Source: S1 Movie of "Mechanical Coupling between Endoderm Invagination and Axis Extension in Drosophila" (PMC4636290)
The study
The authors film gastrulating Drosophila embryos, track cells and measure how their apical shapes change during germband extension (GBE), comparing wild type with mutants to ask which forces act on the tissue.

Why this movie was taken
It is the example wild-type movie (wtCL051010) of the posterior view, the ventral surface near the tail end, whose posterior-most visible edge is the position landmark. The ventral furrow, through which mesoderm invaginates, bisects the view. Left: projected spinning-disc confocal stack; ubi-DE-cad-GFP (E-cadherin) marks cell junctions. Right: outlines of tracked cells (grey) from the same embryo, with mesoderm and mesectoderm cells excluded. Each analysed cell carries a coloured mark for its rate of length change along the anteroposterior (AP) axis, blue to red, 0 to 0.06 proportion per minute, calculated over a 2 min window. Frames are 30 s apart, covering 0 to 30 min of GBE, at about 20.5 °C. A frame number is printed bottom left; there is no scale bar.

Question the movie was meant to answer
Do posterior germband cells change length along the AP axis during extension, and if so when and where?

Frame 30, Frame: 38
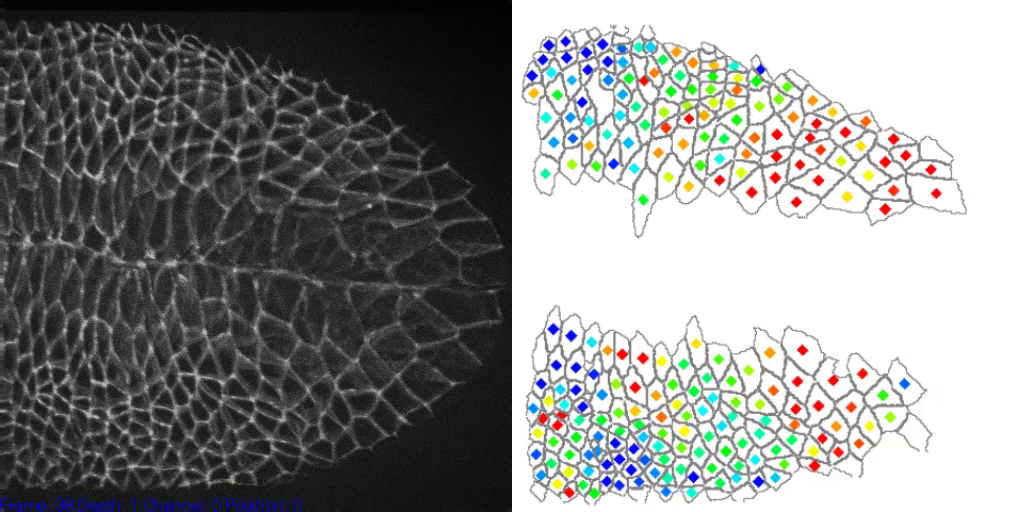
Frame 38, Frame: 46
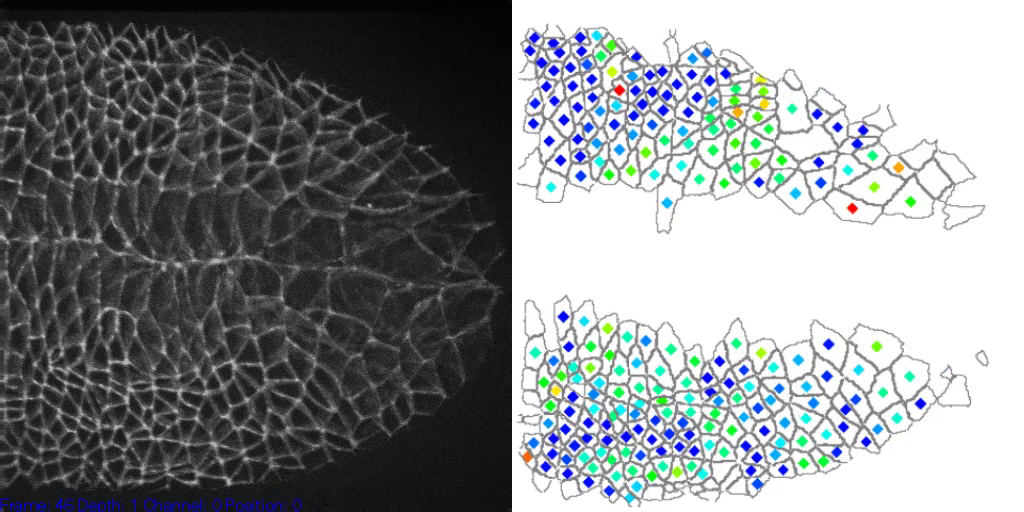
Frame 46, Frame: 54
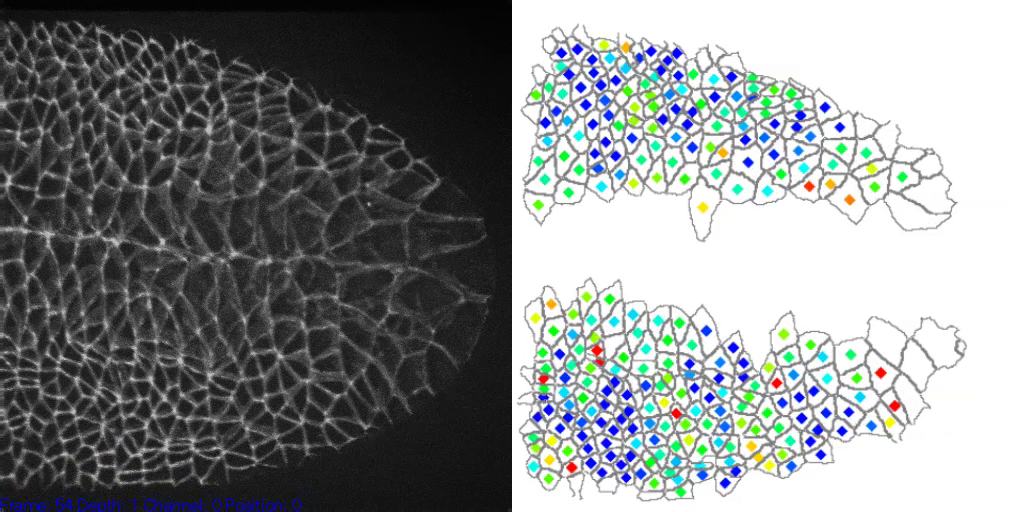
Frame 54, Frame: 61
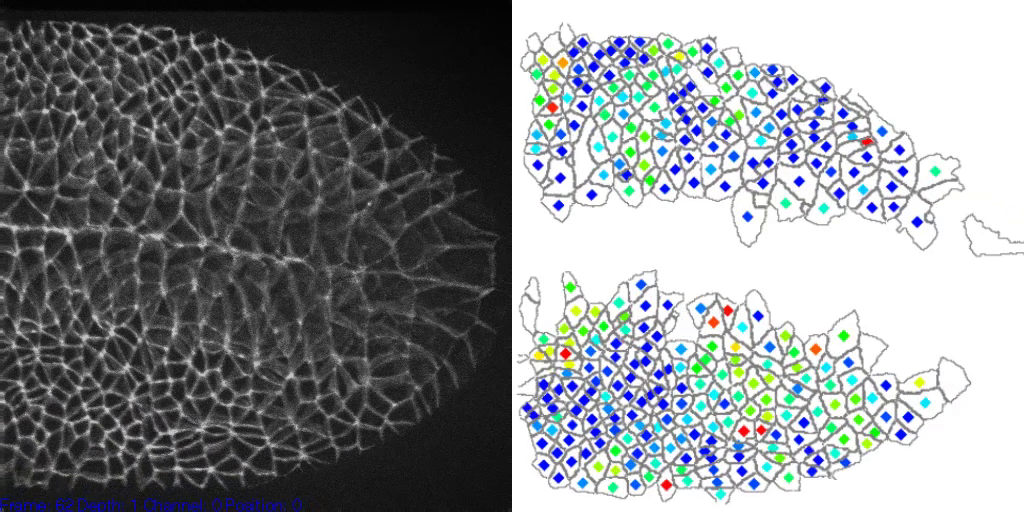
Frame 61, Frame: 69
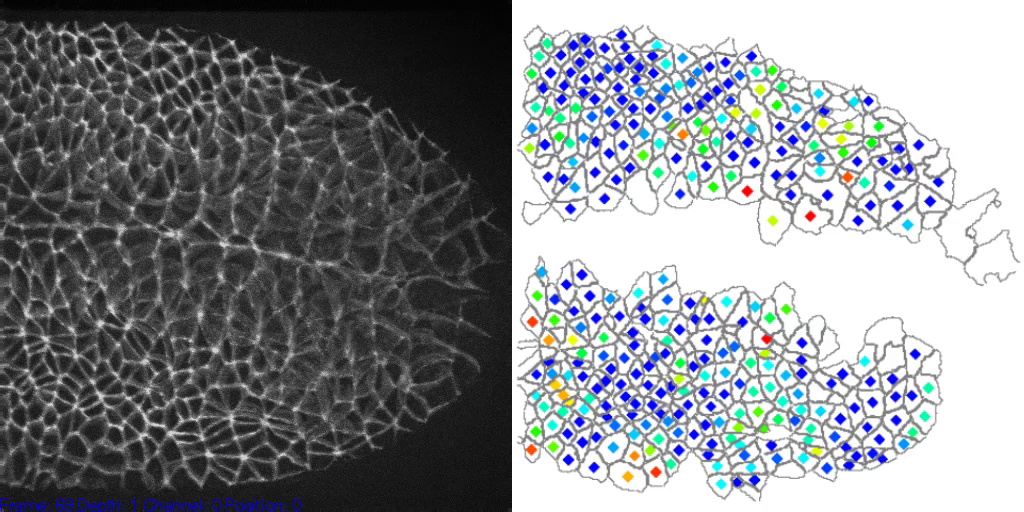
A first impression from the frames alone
Midline cells change from tall and thin to short and broad while staying in a row, so they may extend mainly by shape change. Seen: at frames 26-31 the cells beside the seam are narrow along AP and long along DV. By frames 52-61 the anterior ones are roughly half as tall, clearly wider along AP, and still form an orderly file along the seam. The untracked strip between the two analysed flanks narrows over the same period. Inference: next to an ectoderm whose late extension exceeds its cell lengthening (so is probably intercalating), this row may keep pace mostly by single-cell shape change. That would be two modes of extension side by side in one tissue. Earlier work describes mesectoderm elongating along AP. The contrast with neighbours in the same embryo is not measured here, because these cells were excluded from tracking.

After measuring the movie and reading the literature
Fly midline cells widen as the seam lengthens
In one fly embryo, three of four cells outlined by hand beside the closed belly seam went from tall and thin to roughly round over 11 to 15 minutes, by about enough to match the local lengthening of the body; whether they differ sharply from the cells next to them could not be shown.

When the mesoderm folds inside the fly embryo, the cells left on either side meet along a ventral seam. The source study measured the flanking ectoderm and excluded the midline row. The first reader saw excluded cells change from tall and thin to short and broad while staying in a row, and suggested that this row extends by shape change beside ectoderm that rearranges.

Two tests needed for that suggestion remain open. Neighbour exchange along the row could be followed for only one cell. Rearrangement in the ectoderm is inferred: contact loss rose only from 4.0% over one frame to 7.4% over eight, little above segmentation noise.

The shape change is there. Of four seam cells outlined by hand, three lengthened 1.5 to 2 fold along the body axis and shrank to 0.52-0.65 of their height, ending nearly round. It survives random 4-pixel errors in the outlines, though the margins are only about two standard deviations for axial length. The fourth cell grew and shrank back. The change is anterior: the whole row stretched by only ln 0.20.

One cell kept both row neighbours from frame 34 to 60. A three-cell interval stretched by ln 0.45, or about 0.30 over two cells if a faint wall is placed differently. Extra small contacts appear there in mid-interval, so exchange in the row is not excluded.

Ectoderm in the same window stretched as tissue by ln 0.29-0.36, its cells by 0.06-0.20. The same measurement recovered strong lengthening in early posterior cells. But the contrast is not shown to be sharp. Nearest the seam, above it, cells lengthened by 0.29 +/- 0.19 against tissue 0.33, falling to about zero far away; below the seam there was no clear trend.

The likeliest cause is ordinary. Invaginating mesoderm stretches its neighbours dorsoventrally and they then shorten again. Cells nearest the pull would be stretched and recover most, while carried along by extension. Ending round fits recovery. This cause is untested here. Tilted membranes add error to height; no followed cell divided.

No repeat is established: Kr embryos have persistent seam walls and a weak stretch, without outlined cells; twist and Kr;tsl lack a stable seam.

The nearest paper I opened, PMC11081494, describes stretch and recovery in ectoderm and also excludes the midline. Wang et al. 2017, not opened, may hold these shapes. What is left is a small record of three cells in one embryo: a new case of known behaviour.

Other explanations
(1) Tilted lateral membranes coming into view. Faint arcs from f46 blur lower edges; A's bright vertices and P's bright wall approach the seam gradually, and walls separate independently. Adds DV error; about 12% as the main cause.
(2) Cells leave or join the row and survivors widen. Against: cell A. For: small triangular contacts shrink onto the seam f30-46, wall counts reach 4, and T shrinks again. About 12%.
(3) Division or mitotic rounding: none seen in followed cells, but reported for this tissue. About 3%.
(4) Active midline-specific elongation or DV shortening: not separable here. About 8%.

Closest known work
Nearest opened: PMC11081494 (passages): ectoderm is stretched DV by mesoderm invagination, largely not in twist, then shrinks back; mesectoderm excluded; proposes that meeting mesectoderm cells could hold DV tension. Same: stretch then recovery. Different: ectoderm, not the midline row.
PMC4636290 (source, passages and figures opened): same for ectoderm; midline excluded.
PMC12951602 and PMC9262390 (passages opened): mesectoderm cells divide in an oriented way that relieves strain and aids elongation, citing Wang et al. 2017; no pre-division comparison with ectoderm in the passages read.
PMC10112930 (passages opened): cables at the ventral midline. PMC13060839 (passages opened): germband model, nothing on the mesectoderm in the passages read.
Not opened, not found in the open corpus: Wang et al. 2017, Development 144:1350, which may already report these shapes.
Left as new: a shape record of 3 midline cells before division, set beside tissue strain in the same embryo.

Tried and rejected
Direct ectoderm neighbour loss: 4.0% of contacts lost over 1 frame (105 of 2632, mostly segmentation noise), 5.1% over 4 frames (42 of 820), 7.4% over 8 frames (21 of 285). The small rise does not establish rearrangement, and pairs lost from tracking are not counted. Automatic seam-wall counting: unstable, 2-4. Automatic ridge tracking: some paths hop walls (above seam 57 to 96, 90 to 181 px), kept only as a whole-row estimate. Long ectoderm tracks: 16 of 3022 last 25 frames or more, so two-frame rates were used. First near-seam band attempt had 4 and 9 time steps; repeated with pooled cells, still with large errors and only 28 usable measurements at 20-80 px below.

==========

Copy out each line of the data containing the string "Drosophila".

Source: S1 Movie of "Mechanical Coupling between Endoderm Invagination and Axis Extension in Drosophila" (PMC4636290)
The authors film gastrulating Drosophila embryos, track cells and measure how their apical shapes change during germband extension (GBE), comparing wild type with mutants to ask which forces act on the tissue.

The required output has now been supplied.